> EXTRACTED RECORDS:
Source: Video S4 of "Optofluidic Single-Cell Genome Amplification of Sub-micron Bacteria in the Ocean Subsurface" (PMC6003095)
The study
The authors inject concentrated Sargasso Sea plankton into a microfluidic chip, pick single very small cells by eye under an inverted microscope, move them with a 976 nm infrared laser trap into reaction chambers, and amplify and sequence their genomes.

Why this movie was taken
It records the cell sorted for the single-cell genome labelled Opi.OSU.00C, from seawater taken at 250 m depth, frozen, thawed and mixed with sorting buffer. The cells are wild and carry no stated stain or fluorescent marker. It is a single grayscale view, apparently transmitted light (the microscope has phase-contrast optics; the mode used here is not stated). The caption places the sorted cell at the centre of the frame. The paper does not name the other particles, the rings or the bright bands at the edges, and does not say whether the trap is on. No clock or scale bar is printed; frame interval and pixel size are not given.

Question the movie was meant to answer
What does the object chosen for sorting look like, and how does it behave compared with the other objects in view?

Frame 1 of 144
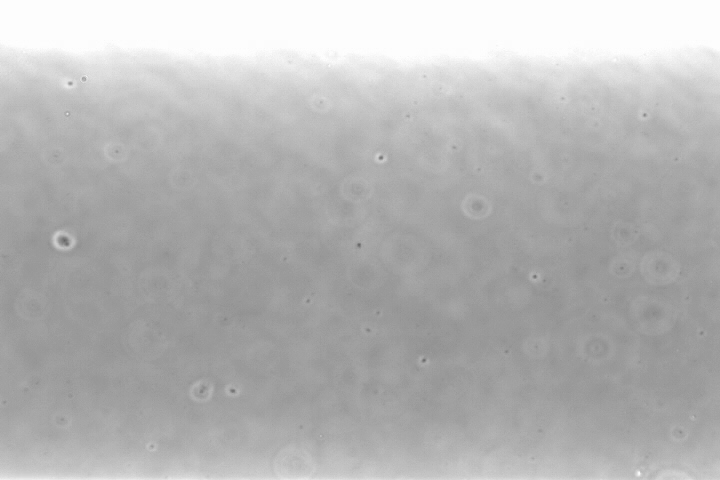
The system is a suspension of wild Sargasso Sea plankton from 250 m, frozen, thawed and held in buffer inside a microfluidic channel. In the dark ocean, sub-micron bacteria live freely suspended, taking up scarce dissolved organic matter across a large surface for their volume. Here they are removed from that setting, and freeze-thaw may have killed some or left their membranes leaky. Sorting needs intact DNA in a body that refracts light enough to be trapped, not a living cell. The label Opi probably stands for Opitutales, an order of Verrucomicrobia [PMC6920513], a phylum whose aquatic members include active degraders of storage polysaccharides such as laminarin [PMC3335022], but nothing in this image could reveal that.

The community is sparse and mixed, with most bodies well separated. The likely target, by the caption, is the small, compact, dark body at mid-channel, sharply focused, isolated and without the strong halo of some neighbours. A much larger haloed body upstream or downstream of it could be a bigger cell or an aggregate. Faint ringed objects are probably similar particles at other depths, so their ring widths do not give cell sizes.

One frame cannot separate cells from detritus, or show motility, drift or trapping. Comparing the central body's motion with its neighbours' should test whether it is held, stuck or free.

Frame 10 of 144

> WHAT TO WORK ON: A verbatim reproduction of each entry is expected, with every picture omitted.

> REPLY TO THE TASK:
Source: Video S4 of "Optofluidic Single-Cell Genome Amplification of Sub-micron Bacteria in the Ocean Subsurface" (PMC6003095)
The study
The authors inject concentrated Sargasso Sea plankton into a microfluidic chip, pick single very small cells by eye under an inverted microscope, move them with a 976 nm infrared laser trap into reaction chambers, and amplify and sequence their genomes.

Why this movie was taken
It records the cell sorted for the single-cell genome labelled Opi.OSU.00C, from seawater taken at 250 m depth, frozen, thawed and mixed with sorting buffer. The cells are wild and carry no stated stain or fluorescent marker. It is a single grayscale view, apparently transmitted light (the microscope has phase-contrast optics; the mode used here is not stated). The caption places the sorted cell at the centre of the frame. The paper does not name the other particles, the rings or the bright bands at the edges, and does not say whether the trap is on. No clock or scale bar is printed; frame interval and pixel size are not given.

Question the movie was meant to answer
What does the object chosen for sorting look like, and how does it behave compared with the other objects in view?

Frame 1 of 144
The system is a suspension of wild Sargasso Sea plankton from 250 m, frozen, thawed and held in buffer inside a microfluidic channel. In the dark ocean, sub-micron bacteria live freely suspended, taking up scarce dissolved organic matter across a large surface for their volume. Here they are removed from that setting, and freeze-thaw may have killed some or left their membranes leaky. Sorting needs intact DNA in a body that refracts light enough to be trapped, not a living cell. The label Opi probably stands for Opitutales, an order of Verrucomicrobia [PMC6920513], a phylum whose aquatic members include active degraders of storage polysaccharides such as laminarin [PMC3335022], but nothing in this image could reveal that.

The community is sparse and mixed, with most bodies well separated. The likely target, by the caption, is the small, compact, dark body at mid-channel, sharply focused, isolated and without the strong halo of some neighbours. A much larger haloed body upstream or downstream of it could be a bigger cell or an aggregate. Faint ringed objects are probably similar particles at other depths, so their ring widths do not give cell sizes.

One frame cannot separate cells from detritus, or show motility, drift or trapping. Comparing the central body's motion with its neighbours' should test whether it is held, stuck or free.

Frame 10 of 144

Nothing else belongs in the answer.